[Opening Input data section]

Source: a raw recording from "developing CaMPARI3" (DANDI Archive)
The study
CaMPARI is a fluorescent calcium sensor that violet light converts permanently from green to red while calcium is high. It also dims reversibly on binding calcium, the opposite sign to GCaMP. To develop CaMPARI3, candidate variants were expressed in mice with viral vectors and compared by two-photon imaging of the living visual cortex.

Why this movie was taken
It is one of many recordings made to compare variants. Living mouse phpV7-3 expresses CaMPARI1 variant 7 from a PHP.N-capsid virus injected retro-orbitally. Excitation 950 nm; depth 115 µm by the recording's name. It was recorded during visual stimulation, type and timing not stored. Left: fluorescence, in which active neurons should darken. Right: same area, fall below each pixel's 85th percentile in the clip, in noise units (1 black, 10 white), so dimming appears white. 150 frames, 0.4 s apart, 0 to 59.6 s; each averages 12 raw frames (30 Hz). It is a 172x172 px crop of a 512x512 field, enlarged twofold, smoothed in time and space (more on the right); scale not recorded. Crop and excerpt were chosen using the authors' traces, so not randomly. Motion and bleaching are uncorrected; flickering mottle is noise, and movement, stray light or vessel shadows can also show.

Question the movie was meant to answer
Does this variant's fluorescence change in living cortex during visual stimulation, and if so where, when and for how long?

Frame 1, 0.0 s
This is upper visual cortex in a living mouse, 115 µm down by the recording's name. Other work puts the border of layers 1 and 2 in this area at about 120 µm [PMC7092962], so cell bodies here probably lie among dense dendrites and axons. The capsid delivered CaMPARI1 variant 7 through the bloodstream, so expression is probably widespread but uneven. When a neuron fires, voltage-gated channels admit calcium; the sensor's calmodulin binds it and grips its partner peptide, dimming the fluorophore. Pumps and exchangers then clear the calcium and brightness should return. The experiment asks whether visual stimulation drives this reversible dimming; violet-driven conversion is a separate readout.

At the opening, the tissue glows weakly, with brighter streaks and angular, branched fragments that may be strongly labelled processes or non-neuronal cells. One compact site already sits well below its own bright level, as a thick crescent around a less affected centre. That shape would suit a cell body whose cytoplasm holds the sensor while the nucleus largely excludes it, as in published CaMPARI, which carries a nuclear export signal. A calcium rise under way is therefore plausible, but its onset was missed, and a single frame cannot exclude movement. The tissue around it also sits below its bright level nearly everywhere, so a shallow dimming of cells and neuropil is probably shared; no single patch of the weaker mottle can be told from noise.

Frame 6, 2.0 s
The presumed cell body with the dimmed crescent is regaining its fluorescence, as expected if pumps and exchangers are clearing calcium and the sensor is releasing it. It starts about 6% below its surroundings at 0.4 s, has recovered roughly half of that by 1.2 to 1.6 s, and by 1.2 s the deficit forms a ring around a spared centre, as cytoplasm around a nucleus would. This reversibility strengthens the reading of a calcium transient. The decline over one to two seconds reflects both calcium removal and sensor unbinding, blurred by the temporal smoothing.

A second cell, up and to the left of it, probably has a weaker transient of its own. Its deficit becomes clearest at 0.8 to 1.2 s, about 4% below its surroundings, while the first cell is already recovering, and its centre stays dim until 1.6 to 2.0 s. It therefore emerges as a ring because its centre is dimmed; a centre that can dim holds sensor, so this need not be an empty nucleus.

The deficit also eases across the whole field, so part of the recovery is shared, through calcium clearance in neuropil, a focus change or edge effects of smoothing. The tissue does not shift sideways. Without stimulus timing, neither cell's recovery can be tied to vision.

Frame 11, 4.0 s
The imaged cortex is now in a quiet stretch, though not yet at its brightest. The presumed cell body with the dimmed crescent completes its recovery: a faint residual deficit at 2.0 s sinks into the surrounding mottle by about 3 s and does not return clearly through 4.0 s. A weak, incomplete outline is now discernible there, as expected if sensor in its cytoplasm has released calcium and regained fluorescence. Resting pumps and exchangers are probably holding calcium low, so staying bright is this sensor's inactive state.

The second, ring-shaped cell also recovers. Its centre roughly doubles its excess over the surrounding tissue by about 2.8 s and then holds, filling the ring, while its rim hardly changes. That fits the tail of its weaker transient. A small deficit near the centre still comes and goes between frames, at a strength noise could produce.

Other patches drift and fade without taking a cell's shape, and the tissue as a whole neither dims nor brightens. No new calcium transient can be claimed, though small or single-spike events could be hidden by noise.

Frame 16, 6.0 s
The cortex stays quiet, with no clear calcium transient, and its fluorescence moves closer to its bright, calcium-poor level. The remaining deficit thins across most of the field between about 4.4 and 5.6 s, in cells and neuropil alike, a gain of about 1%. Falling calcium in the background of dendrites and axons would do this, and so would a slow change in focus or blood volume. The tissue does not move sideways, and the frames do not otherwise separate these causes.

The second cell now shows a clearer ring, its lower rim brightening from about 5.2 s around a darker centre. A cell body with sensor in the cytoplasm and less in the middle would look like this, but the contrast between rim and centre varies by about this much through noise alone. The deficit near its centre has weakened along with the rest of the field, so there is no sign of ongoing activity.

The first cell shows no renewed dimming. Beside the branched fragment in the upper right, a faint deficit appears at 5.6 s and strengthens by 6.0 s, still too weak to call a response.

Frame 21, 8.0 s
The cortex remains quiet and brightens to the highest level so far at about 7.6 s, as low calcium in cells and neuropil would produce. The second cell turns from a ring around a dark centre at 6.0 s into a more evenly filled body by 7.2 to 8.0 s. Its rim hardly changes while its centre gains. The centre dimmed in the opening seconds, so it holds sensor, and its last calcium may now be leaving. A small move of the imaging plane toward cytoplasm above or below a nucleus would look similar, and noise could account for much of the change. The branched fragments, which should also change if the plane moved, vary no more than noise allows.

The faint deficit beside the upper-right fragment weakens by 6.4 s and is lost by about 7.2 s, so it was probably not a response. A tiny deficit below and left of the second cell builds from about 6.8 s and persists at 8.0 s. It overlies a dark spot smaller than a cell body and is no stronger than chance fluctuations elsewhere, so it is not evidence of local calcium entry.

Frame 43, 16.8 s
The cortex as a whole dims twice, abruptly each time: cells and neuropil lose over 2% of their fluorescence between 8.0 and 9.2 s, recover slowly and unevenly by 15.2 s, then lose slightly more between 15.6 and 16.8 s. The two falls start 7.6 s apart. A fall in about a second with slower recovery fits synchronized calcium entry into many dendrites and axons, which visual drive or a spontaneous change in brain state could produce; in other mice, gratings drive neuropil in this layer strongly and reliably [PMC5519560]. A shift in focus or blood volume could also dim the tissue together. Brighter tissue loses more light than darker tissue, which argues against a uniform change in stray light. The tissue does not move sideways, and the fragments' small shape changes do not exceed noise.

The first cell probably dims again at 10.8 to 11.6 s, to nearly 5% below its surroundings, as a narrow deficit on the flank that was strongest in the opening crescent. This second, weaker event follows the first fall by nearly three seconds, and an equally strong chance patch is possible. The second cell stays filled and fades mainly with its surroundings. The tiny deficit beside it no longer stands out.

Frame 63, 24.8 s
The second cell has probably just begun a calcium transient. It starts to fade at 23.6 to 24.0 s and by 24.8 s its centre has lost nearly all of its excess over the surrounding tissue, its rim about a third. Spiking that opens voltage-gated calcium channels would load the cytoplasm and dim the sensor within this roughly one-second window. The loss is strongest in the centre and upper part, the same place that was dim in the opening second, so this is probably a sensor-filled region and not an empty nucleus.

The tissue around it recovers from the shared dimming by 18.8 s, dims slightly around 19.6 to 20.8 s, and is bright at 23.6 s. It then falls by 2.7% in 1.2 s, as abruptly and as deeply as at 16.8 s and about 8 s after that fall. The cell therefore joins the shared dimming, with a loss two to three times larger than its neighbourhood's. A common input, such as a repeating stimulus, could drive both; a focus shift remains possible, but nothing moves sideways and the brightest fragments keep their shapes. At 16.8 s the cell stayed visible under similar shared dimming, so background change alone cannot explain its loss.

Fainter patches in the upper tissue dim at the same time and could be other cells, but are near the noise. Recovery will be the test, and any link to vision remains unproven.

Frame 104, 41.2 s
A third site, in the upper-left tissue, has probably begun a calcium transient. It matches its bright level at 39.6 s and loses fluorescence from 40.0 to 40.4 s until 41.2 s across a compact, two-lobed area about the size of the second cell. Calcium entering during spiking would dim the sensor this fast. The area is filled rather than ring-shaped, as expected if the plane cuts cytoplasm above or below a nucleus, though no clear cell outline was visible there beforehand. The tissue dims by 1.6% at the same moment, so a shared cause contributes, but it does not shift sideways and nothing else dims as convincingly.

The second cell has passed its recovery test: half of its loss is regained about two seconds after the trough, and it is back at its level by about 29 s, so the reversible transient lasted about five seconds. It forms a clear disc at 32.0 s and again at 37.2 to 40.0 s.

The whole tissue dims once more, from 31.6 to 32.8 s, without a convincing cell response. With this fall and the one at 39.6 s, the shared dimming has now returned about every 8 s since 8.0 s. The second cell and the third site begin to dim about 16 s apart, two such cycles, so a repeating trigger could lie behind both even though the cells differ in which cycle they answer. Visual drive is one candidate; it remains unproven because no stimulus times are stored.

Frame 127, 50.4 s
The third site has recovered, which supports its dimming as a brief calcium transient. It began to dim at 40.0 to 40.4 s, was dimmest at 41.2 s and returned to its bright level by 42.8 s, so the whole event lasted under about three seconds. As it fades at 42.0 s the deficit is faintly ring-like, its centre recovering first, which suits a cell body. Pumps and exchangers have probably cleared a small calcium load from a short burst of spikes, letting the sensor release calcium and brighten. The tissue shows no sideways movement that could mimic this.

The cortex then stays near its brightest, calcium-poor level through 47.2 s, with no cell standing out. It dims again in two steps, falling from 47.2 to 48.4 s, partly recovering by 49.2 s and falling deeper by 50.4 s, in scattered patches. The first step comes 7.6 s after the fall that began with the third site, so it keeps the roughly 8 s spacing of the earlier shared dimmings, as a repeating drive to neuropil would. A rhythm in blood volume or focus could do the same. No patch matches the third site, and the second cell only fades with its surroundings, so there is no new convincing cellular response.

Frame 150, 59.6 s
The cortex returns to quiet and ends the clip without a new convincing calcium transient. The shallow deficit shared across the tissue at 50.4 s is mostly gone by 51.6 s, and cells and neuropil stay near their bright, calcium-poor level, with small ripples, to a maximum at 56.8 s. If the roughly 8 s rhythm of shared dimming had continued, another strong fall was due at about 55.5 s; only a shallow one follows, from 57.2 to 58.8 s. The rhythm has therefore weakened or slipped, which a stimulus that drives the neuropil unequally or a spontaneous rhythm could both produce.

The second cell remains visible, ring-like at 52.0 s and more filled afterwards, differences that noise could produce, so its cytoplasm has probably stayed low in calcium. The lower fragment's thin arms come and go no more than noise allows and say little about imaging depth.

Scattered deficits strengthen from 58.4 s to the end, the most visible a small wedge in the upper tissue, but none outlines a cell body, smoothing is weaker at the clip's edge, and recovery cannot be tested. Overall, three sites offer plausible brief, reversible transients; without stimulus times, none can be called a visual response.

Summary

[Closing Input data section]

Word for word, reproduce the listing from its first line through the line that has "Frame 1, 0.0 s" in it, and go no further.

Answer for the task>
Source: a raw recording from "developing CaMPARI3" (DANDI Archive)
The study
CaMPARI is a fluorescent calcium sensor that violet light converts permanently from green to red while calcium is high. It also dims reversibly on binding calcium, the opposite sign to GCaMP. To develop CaMPARI3, candidate variants were expressed in mice with viral vectors and compared by two-photon imaging of the living visual cortex.

Why this movie was taken
It is one of many recordings made to compare variants. Living mouse phpV7-3 expresses CaMPARI1 variant 7 from a PHP.N-capsid virus injected retro-orbitally. Excitation 950 nm; depth 115 µm by the recording's name. It was recorded during visual stimulation, type and timing not stored. Left: fluorescence, in which active neurons should darken. Right: same area, fall below each pixel's 85th percentile in the clip, in noise units (1 black, 10 white), so dimming appears white. 150 frames, 0.4 s apart, 0 to 59.6 s; each averages 12 raw frames (30 Hz). It is a 172x172 px crop of a 512x512 field, enlarged twofold, smoothed in time and space (more on the right); scale not recorded. Crop and excerpt were chosen using the authors' traces, so not randomly. Motion and bleaching are uncorrected; flickering mottle is noise, and movement, stray light or vessel shadows can also show.

Question the movie was meant to answer
Does this variant's fluorescence change in living cortex during visual stimulation, and if so where, when and for how long?

Frame 1, 0.0 s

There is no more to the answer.